Zum einen sind da die vielen Zahlen. Das Buch platzt vor Zahlen. Es gibt eine Unmenge von Prozentangaben, Jahreszahlen, Endnoten. Von den letzteren sind es 1331 Stück. Beeindruckend, oder? Zum anderen ist es der Text selbst. Der ist wirklich nicht leicht zu verdauen, vor allem für eine Frau. Zwar weiß frau schon vieles von dem, was die Autorin schreibt, aber es Schwarz auf Weiß zu sehen, ist schon sehr niederschmetternd.
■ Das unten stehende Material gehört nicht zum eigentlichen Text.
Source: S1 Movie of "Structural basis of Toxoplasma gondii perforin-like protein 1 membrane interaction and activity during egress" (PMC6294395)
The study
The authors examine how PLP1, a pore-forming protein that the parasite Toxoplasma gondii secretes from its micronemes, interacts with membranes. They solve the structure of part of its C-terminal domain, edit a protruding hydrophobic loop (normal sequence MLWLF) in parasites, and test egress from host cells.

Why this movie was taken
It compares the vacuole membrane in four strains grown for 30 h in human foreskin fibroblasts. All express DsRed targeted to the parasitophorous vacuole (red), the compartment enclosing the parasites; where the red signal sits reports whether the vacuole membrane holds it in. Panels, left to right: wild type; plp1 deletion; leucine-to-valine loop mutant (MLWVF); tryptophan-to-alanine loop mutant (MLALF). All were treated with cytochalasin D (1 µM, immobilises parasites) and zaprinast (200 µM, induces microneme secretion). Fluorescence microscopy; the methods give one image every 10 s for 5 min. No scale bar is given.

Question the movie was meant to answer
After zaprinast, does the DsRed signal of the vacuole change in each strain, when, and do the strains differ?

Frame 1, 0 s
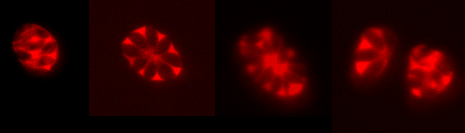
Each vacuole is a compartment inside a fibroblast where Toxoplasma tachyzoites have divided for 30 h, bounded by the parasitophorous vacuole membrane. From other work, this membrane passes small solutes but retains proteins. The parasites secrete DsRed into the lumen, so it fills the spaces between them while their bodies stay as dark, unlabelled outlines. The plp1-deletion vacuole shows this best: elongated parasites radiate as a rosette, with DsRed in wedges between their outer ends and at the centre.

At egress, rising parasite calcium normally triggers the micronemes to release PLP1, which binds the vacuole membrane and assembles into pores. Zaprinast, by blocking cGMP breakdown, should trigger that secretion here. Cytochalasin D blocks the actin needed for gliding, so parasites cannot readily tear their way out, and DsRed escaping into the host cytosol would point to membrane permeabilisation. The two loop mutants test whether the leucine and tryptophan at the tip of PLP1's hydrophobic loop are needed for that.

All five vacuoles, including both in the tryptophan-mutant panel, still hold concentrated DsRed with little outside, so their membranes appear intact as a barrier to protein. Soft haloes are probably out-of-focus light, and brightness differences between strains say nothing yet about PLP1 activity.

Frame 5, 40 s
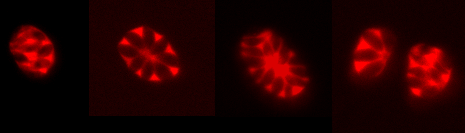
All five vacuoles still hold their DsRed through 40 s, so no strain, wild type included, has yet opened its vacuole membrane enough for the protein to escape visibly. In the wild type, the same bright pockets persist between the same parasites, the vacuole edge stays sharp and the surrounding host cytosol stays dark; the whole vacuole only drifts slightly.

A lag is expected: zaprinast must first let cGMP build up, which in other work activates the parasite's protein kinase G and raises calcium. Micronemes must then fuse, and PLP1 must bind the membrane and assemble into pores. These frames cannot show which step has been reached, and silence at this stage does not yet separate the mutants from wild type.

The leucine-mutant vacuole resolves into clear spokes of DsRed between radiating parasites from about 20 s. This is probably improved focus rather than parasite rearrangement, since the lumen does not dim as leakage would predict.

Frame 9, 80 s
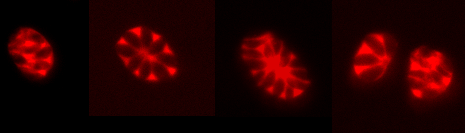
All five vacuole membranes still hold their DsRed at 80 s. In the wild type, bright lumenal pockets persist between parasites and the host cytosol around the vacuole stays dark, so even normal PLP1 has not yet made an opening that lets visible amounts of protein out. Retention in the deletion and loop mutants therefore still cannot be read as a defect.

The tryptophan-mutant vacuoles shift slightly together, which points to movement of the host cell or field, and the wedges and streaks of DsRed between their parasites change shape a little. Slight parasite repositioning or a change in focus could explain this; leakage should instead dim the lumen as a whole, which is not seen. The rosettes keep their arrangement in every strain, consistent with cytochalasin D suppressing gliding, although parasites that had not yet been activated would look the same.

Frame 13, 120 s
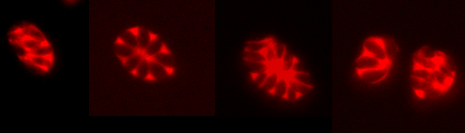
All five vacuole membranes still hold DsRed at 120 s, so any PLP1 secreted so far has not visibly opened the barrier, even in the wild type. What changes there is shape: a narrowing that began gradually becomes pronounced between 110 and 120 s, the vacuole shifts slightly, and the DsRed pockets and dark parasite outlines are rearranged. The pockets stay bright, the host cytosol stays dark and the vacuole's summed signal does not fall, so DsRed is being redistributed within a closed lumen rather than lost.

The host fibroblast may be pulling in, since cytochalasin D also disrupts host actin; fluorescent material, probably another vacuole, has edged into the wild-type field since 100 s, from the opposite direction to the vacuole's own shift. Parasite activation or a tilt of the vacuole could also contribute.

The tryptophan-mutant vacuoles also drift, and in one of them the outer wedges between parasites narrow and curve while the point where the parasites converge fills with brighter DsRed. The leucine-mutant vacuole likewise gains a larger central pool as a large outer wedge shrinks, although sharpening focus may contribute. Lumenal DsRed therefore moves inward in both loop mutants without visible leakage. The deletion rosette barely changes. The strains still do not differ in retention.

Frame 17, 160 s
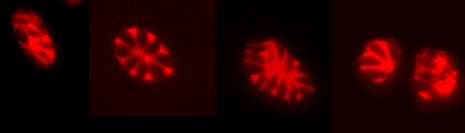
All five vacuole membranes still keep DsRed in at 160 s, 160 s into the recording, and even wild-type PLP1 has not visibly opened its vacuole. The wild-type vacuole does keep changing shape: it shifts and lengthens mostly by 140 s, then slows. Meanwhile a DsRed pool between its central parasites widens and brightens, and the far end grows dimmer and blurrier. Loss at one end with gain in the middle, and dark host cytosol outside, fits lumenal fluid being redistributed or the vacuole tilting through focus, rather than leakage. The brightest pools look saturated, so a small loss could be hidden.

One tryptophan-mutant vacuole becomes rounder as its wedges rearrange, and its neighbour also gains a larger bright pool. Since this resembles the wild type, the remodelling is not evidence of PLP1 pores; host-cell contraction under cytochalasin D or slight parasite movement are both plausible. The deletion and leucine-mutant rosettes barely change.

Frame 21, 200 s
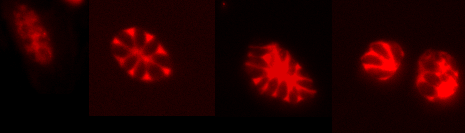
The wild-type vacuole membrane has now become permeable to protein: its DsRed drains into the host cytosol. A faint haze appears beside the vacuole's far end by 170-180 s, while the central pool is still bright. That pool shrinks and dims sharply at 190 s, and by 200 s no saturated lumen is left and a weak glow spreads well beyond the vacuole, probably filling the fibroblast. The parasites stay clustered, so DsRed escapes without them leaving. Bleaching or defocus fits poorly, because the neighbouring fluorescent material stays bright to 200 s and signal appears outside.

This is what secreted PLP1 opening pores would produce. In other work on infected cells immobilised with cytochalasin D, calcium-ionophore treatment permeabilised membranes in wild-type but not plp1-deletion infections (PMC4223073). The steep loss within about 20-30 s suggests many or large openings, though a local tear cannot be excluded.

The deletion and both loop-mutant strains still retain DsRed, so the strains now differ, consistent with a need for PLP1 and its loop, although these vacuoles could simply be slower. The two tryptophan-mutant vacuoles and the leucine mutant become slightly more compact with their bright pools maintained or enlarged, so retention there does not mean that the vacuoles are inert.

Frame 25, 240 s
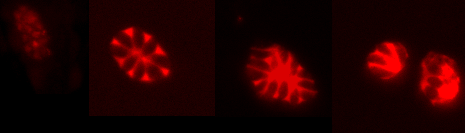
The wild-type vacuole is finishing its loss of soluble DsRed: lumenal signal falls further to about 220 s and then almost levels off, while the glow in the surrounding host cell has reached a steady level since about 210 s. The escaped protein is therefore largely staying in the fibroblast. By 240 s small rounded or granular patches stand out among the clustered parasites. The brightest can be followed back to the central pool, so it is probably DsRed still trapped between parasites; others may be DsRed inside parasites, in their secretory pathway, unmasked as the lumen empties. The cluster stays together, as expected if cytochalasin D blocks gliding, so permeabilisation is separable from parasite exit.

The neighbouring fluorescent material fades abruptly between 200 and 210 s while the wild-type vacuole hardly moves. If it is a second vacuole it may have opened too, but it lies at the edge of view and could have moved out independently.

The deletion, leucine- and tryptophan-mutant vacuoles still hold bright DsRed about 50 s after the wild-type loss. The tryptophan pair do more than drift: both become more compact and their bright pools enlarge, with no haze outside. The leucine-mutant pool shrinks slightly for the first time at 240 s and its surroundings brighten marginally, possibly the start of leakage but too little to call. Retention fits impaired pore formation, but one or two vacuoles per strain cannot exclude delay.

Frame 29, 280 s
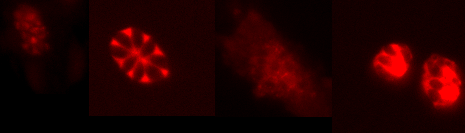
The leucine-mutant vacuole now opens, so MLWVF PLP1 probably still permeabilises the membrane, only later here than wild type. At 250 s the outer DsRed wedges thin and a faint haze appears outside while the central pool still looks saturated. By 260 s DsRed has spread through the elongated fibroblast and the central pool has shrunk to a bright remnant, which is gone by 270 s. By 280 s the host signal levels off and the dark parasite outlines have lost most of their contrast, although the cluster remains about twice as bright as the cytosol. The glow ends at a cell-shaped boundary, suggesting the host plasma membrane still holds much of the protein. The parasites remain clustered.

Loss over about 20-30 s resembles the wild type, so once opened, this membrane leaks about as freely. Valine is also hydrophobic and may preserve membrane insertion. The later opening could be ordinary vacuole-to-vacuole variation.

The deletion rosette is unchanged, and both tryptophan-mutant vacuoles stay bright despite drifting and shifting pools, consistent with tryptophan being more critical.

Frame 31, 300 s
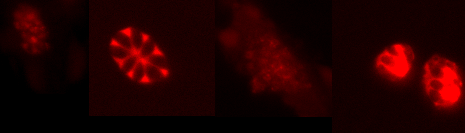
By the end of the recording, the wild-type and leucine-mutant vacuoles have released most of their DsRed, while the deletion and both tryptophan-mutant vacuoles still retain it. The leucine-mutant lumen keeps fading slowly toward the level of the fibroblast cytosol but has not reached it: granules and short streaks among clustered parasites keep the cluster brighter, as in the wild type, probably DsRed inside parasites or trapped between them. The infected cell shifts, mainly after 290 s, and a rounded, DsRed-filled bulge becomes clearer at its margin. This may be a host bleb, since cytochalasin D weakens cortical actin, but a focus change is possible. The glow remains largely cell-shaped and holds steady at one end of the cell, so the host plasma membrane has not obviously released everything; the wild-type host glow has likewise held nearly level since about 210 s.

The wild type has settled, and the deletion rosette is unchanged. The tryptophan-mutant pools stay bright with only slight drift. Valine therefore supports permeabilisation, here about 70 s later than wild type, whereas the tryptophan-to-alanine change resembles losing PLP1. With so few vacuoles, delay beyond 300 s remains possible, and retention alone cannot separate failed membrane binding from failed secretion or pore assembly.

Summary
Toxoplasma parasites divide inside a vacuole whose membrane retains protein, so secreted DsRed fills the lumen around them. Zaprinast should trigger microneme secretion of PLP1, while cytochalasin D blocks the gliding that would carry parasites out. DsRed loss therefore reports opening of the vacuole membrane largely separated from parasite exit.

All five vacuoles retained DsRed through 160 s, although the wild-type vacuole narrowed and lengthened, most clearly from about 110 s, with its summed signal unchanged. A faint haze appeared beside it by 170-180 s, its main pool shrank and dimmed sharply at 190 s, and by 200 s the lumen was dim with a weak glow in the surrounding host cell; loss tailed off by about 220 s. The leucine mutant followed: after a barely detectable start at 240 s its wedges thinned at 250 s, its pool was a remnant at 260 s and gone by 270 s, and the host signal levelled off by 280 s with the parasite cluster still about twice as bright as the cytosol. Parasites stayed clustered in both, with granular signal remaining. The deletion rosette barely changed, and both tryptophan-mutant vacuoles shifted, became more compact and redistributed their DsRed but kept it to 300 s.

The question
The DsRed signal changes in two strains. Wild type loses it mainly at about 170-210 s and the leucine mutant mainly at about 250-280 s, each into the host cytosol. The plp1 deletion and both tryptophan-mutant vacuoles retain it to 300 s. The 160, 240 and 300 s frames show this divergence. For these vacuoles the movie answers clearly. For the strains it answers only partly: with one or two vacuoles each, the roughly 70 s leucine-mutant delay may be ordinary variation, and later opening of the retaining vacuoles is possible. The pattern suggests that valine preserves PLP1 activity and that the tryptophan matters more, but it cannot separate failed membrane binding from failed secretion or pore assembly. Other work favours binding: replacing MLWL at the loop tip with alanines abolished liposome binding by the isolated C-terminal domain (PMC5943054), though that changes more than the tryptophan.

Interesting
First, both opening vacuoles lost most of their soluble DsRed within about 20-30 s after a long, variable lag. This could mean cooperative pore assembly beyond a threshold, a feed-forward rise in parasite calcium and PLP1 secretion, as proposed elsewhere (PMC9113570), or a tear. A narrow six-subunit PLP1 assembly seen in crystals, with a minimum radius of about 1.2 nm (PMC5943054), would probably be too small for a DsRed tetramer, so larger openings are likely. I am moderately sure of the abruptness, not its cause. Faster imaging with a calcium reporter and different-sized lumenal markers would test this.

Second, escaped DsRed remained largely within a cell-shaped boundary, clearest in the leucine mutant, and the wild-type host glow stayed nearly level for about 90 s. This need not mean an untouched host plasma membrane: in other work a small dye enters infected cells in a PLP1-dependent way after ionophore (PMC4223073), and PLP1 is proposed to permeabilise both membranes (PMC9113570). The host membrane may be less exposed to PLP1, or open too little to pass DsRed. I am fairly sure of partial retention, but not of the reason. A host cytosolic fluorescent protein and an impermeant extracellular dye, followed for longer, would test it.

Third, bright pools enlarged and the vacuoles became more compact before any leakage in the wild type and leucine mutant, and without leakage in both tryptophan-mutant vacuoles, where one lost about a quarter of its visible area with its summed signal conserved. The deletion vacuole scarcely did this. Because the tryptophan mutants show it without opening, it is not evidence of protein-sized pores. Activated parasites may still move slightly despite cytochalasin D, or the host may contract or the vacuole tilt or change focus; this is tentative, especially where pools saturate and with one deletion vacuole. Three-dimensional imaging with labelled parasites and vacuole membrane, with and without zaprinast, would distinguish these.

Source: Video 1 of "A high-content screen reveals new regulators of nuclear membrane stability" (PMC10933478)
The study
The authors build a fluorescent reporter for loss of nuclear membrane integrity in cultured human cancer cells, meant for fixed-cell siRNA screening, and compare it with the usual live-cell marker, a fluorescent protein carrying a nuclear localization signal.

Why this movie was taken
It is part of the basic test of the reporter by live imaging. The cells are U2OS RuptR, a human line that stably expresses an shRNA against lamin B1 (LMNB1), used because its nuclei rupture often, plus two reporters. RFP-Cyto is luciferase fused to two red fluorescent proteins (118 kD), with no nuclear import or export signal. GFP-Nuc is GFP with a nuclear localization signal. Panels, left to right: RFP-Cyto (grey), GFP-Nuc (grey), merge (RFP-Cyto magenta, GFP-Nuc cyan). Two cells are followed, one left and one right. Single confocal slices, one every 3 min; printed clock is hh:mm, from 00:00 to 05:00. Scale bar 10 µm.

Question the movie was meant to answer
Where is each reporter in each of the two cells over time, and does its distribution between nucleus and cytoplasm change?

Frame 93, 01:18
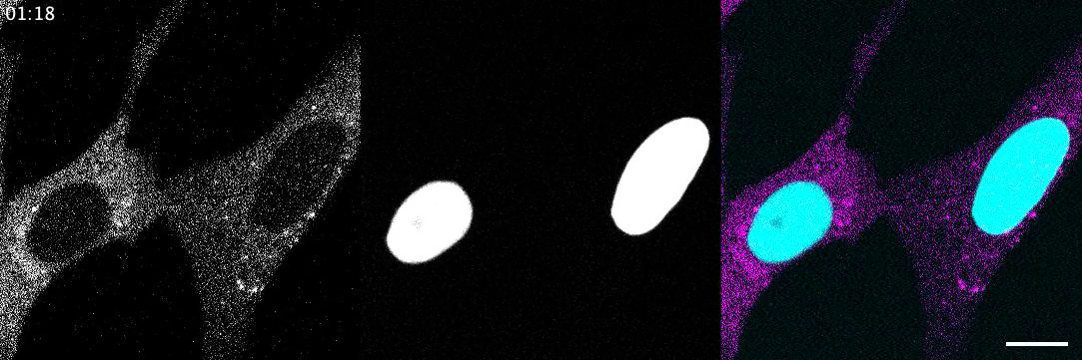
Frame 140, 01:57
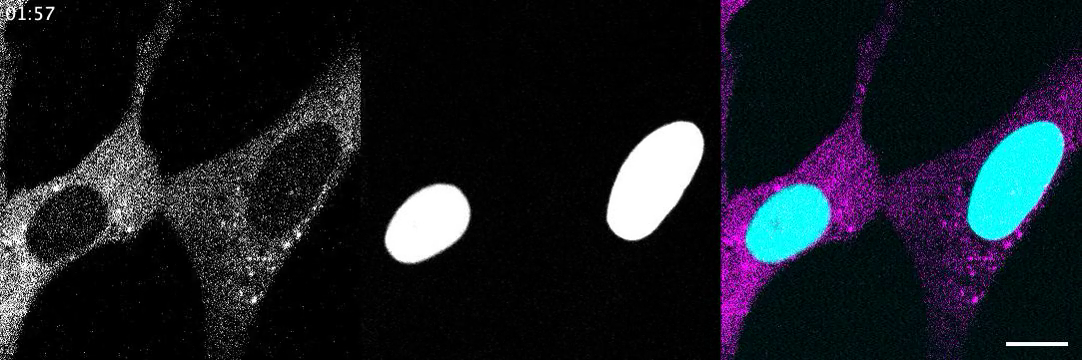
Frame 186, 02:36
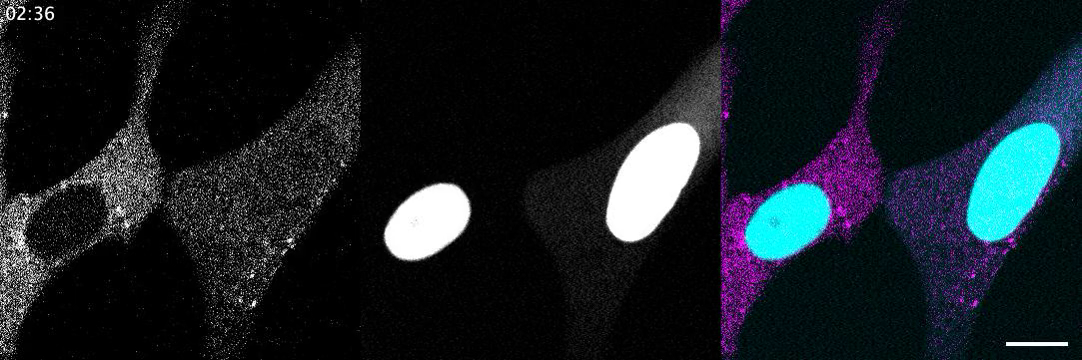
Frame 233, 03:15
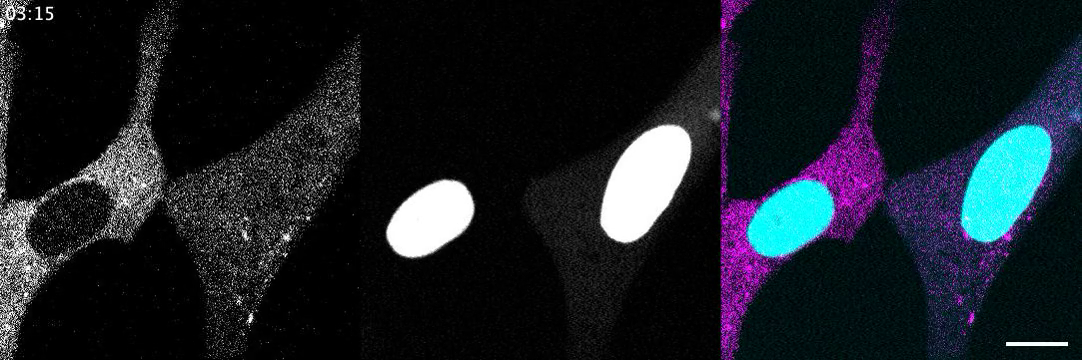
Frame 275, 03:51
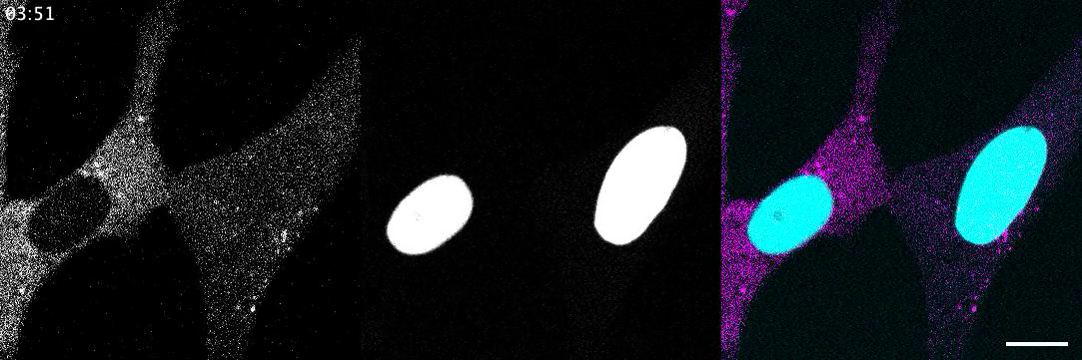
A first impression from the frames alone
The open nucleus keeps most of its GFP-Nuc concentrated while the 118 kD RFP-Cyto nearly equilibrates. Seen: nuclear RFP-Cyto reaches about two-thirds of the cytoplasmic level by 02:30 and nearly nine-tenths by 03:00. GFP-Nuc stays at display saturation in the nucleus and dim grey in the cytoplasm for about 40 min. Known: GFP diffuses faster than a 118 kD protein, so a hole that admits RFP-Cyto should let GFP-Nuc equilibrate at least as quickly if nothing opposed it. Inference: import, and so probably a usable Ran gradient, keeps working across a torn envelope, or much of the GFP-Nuc is bound inside. A rupture would then be a contest between leak and pump, and a weak GFP-Nuc spill could accompany a large opening. Saturation means the retained ratio is only a lower limit.

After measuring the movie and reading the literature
Torn nucleus keeps its imported protein concentrated
In one cell whose nucleus leaked for about 40 minutes, a large cytoplasmic protein nearly evened out across the nucleus while an import-tagged green protein stayed several times more concentrated inside; ongoing import is the likeliest reason but was not tested.

The cause was not tested here: no importin block, Ran sensor, FRAP or unclipped nuclear intensity exists for this movie. What follows is an observation in one cell and the explanation that fits it best.

When the right-hand nucleus tears at 02:27, RFP-Cyto, normally shut out, enters until the nucleus averages 0.86 of the surrounding cytoplasm from 02:39 to 03:06. The left, intact neighbour stays at 0.17-0.19. GFP-Nuc spills out, but only to a ring level of about 37 display units while the nucleus stays saturated, so at least about four times the brightest cytoplasm and seven times the ring. The observation is confirmed. Clipping hides how much was lost: a softer nuclear edge in the torn cell shows some loss, not its size.

The pairing appears in two of three accepted two-reporter ruptures (S1, S5). S3 goes the other way: a slight GFP spill with almost no RFP entry. In S4, the authors' false positive, RFP fills the nucleus over two hours with little GFP spill, so RFP entry is not specific to a tear. In S6 an NLS reporter stays concentrated in two of two torn nuclei, but openness is unknown. In S2, mitotic GFP-Nuc does visibly even out.

The premise needs correcting: GFP-Nuc is drawn as three eGFPs, so it is not much smaller than the 118 kD reporter. Free exchange should still have moved both about equally. For that to leave the nucleus saturated, the cytoplasm would have to be at least about 13 times the nuclear volume using ring GFP, but only 6-9 times in most frames using the brightest cytoplasm. The cell leaves the frame, so passive exchange is disfavoured, not excluded. 

GFP was brighter near the upper pole than to the left, relative to RFP, in 13 of 13 rupture time points, suggesting a continuing source. This evidence is weaker than it first looked: the ratio fell throughout, matched RFP only briefly near 03:21, and rose above it again in 18 of 18 later time points, at low signal and with a second spill at 03:27. GFP cleared with a half-time near 6 min, so import worked afterwards; import during the opening is inferred. I give import against leak about 60%, with binding and flickering openings as the main rivals.

The paper plots a partial GFP fall beside the RFP rise (Fig 1c); its Fig 5b shows that 40 min is a long but observed duration. Robijns et al. 2016 already proposed leakage alongside re-import. What remains new is a same-cell inert protein as a measure of openness, in one clipped movie.

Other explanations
(a) Bound GFP-Nuc fraction as the main cause: about 18%, untested. For: nucleolus-like bright spots in S2 interphase nuclei and strong GFP on telophase chromatin. Against: no strong chromosome signal in mitosis; nuclear level falls about two-fold in unclipped S6 siCTRL, so much of that reporter is mobile.
(b) Brief or flickering opening with a very large starting pool: about 15%. For: second one-frame spill at about 03:27; starting level unknown (edge fits 393-1518); gradient still present after 03:24. Against: ring GFP stays at 34-38 for about 20 min despite a 6-min clearing time, so leak must have continued or recurred. Flickering with import between openings overlaps with the best explanation.
(c) Display clipping hides near-equilibration: about 4%. Against: nucleus >=246, cytoplasm about 65; S2 shows mixing is visible on this kind of display; S6 retention unclipped. Contrast is adjusted and linearity is assumed, so amount lost is unknown.
(d) RFP ratio raised by haze, focus or an entry route other than the tear: about 3%. Left cell unchanged and the rise is in step with the GFP spill, but S4 shows such a rise can occur without one.

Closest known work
Nearest opened: PMC4962089, Robijns et al. 2016 (passages). NLS-reporter ruptures of varying extent, detected at >20% nuclear loss; recovery is described as repair plus re-import, and simultaneous leakage is proposed to slow it. Same: partial loss and leak with import together. Left as new here: an inert 118 kD protein in the same cell as a measure of openness, and the uneven cytoplasmic GFP compared with RFP, in one cell.
PMC10933478 (source; passages): same reporters and partial GFP drop plotted; no such reading found.
PMC11445188 (opened, passages): laser rupture with NLS-RFP as marker; follows repair proteins.
Not opened, seen only as search openings: PMC12715200, PMC8657813, PMC9617480, PMC10940392, PMC12934953. Nine searches made (the earlier draft said ten); non-open work was not covered.

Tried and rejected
Gradient as proof of a steady state: rejected, since the ratio declines through the rupture and stays above RFP in 18 of 18 time points after 03:24. Passive-exchange test as exclusion: weakened, since using the brightest cytoplasm only a ratio of 6-9 is needed in most frames. Absolute nuclear GFP from edge blur: not identifiable. Late gradient values: low signal and a second spill. S6 siCTRL frames 29 and 33: mask spread into cytoplasm, not quoted. First duplicate-frame test failed for memory, redone.

Worum geht es denn eigentlich?
Der Titelzusatz des Buches verrät es:
„Wie eine von Daten beherrschte Welt die Hälfte der Bevölkerung ignoriert“.
Der Klappentext ist noch deutlicher:
„Unsere Welt ist von Männern für Männer gemacht und tendiert dazu, die Hälfte der Bevölkerung zu ignorieren.
Die Warteschlange vor der Toilette, die zu niedrige Durchschnittstemperatur im Büro oder die falsche Dosierung von Medikamenten: Unsere Welt ist nicht für Frauen gemacht, ja, sie kann sogar tödliche Folgen für sie haben. In ihrem bahnbrechenden und international gefeierten Buch zeigt Caroline Criado-Perez, wie Frauen systematisch diskriminiert werden, weil unsere von Big Data beherrschte Welt fast ausschließlich auf männerbezogenen Daten basiert.“
Bahnbrechend, ja, vielleicht. Wie erwähnt, vieles hat frau bereits gewusst oder geahnt, doch die Ausmaße sind dann doch deprimierend.
Ich würde also gerne noch „brechreizerregend“ hinzufügen.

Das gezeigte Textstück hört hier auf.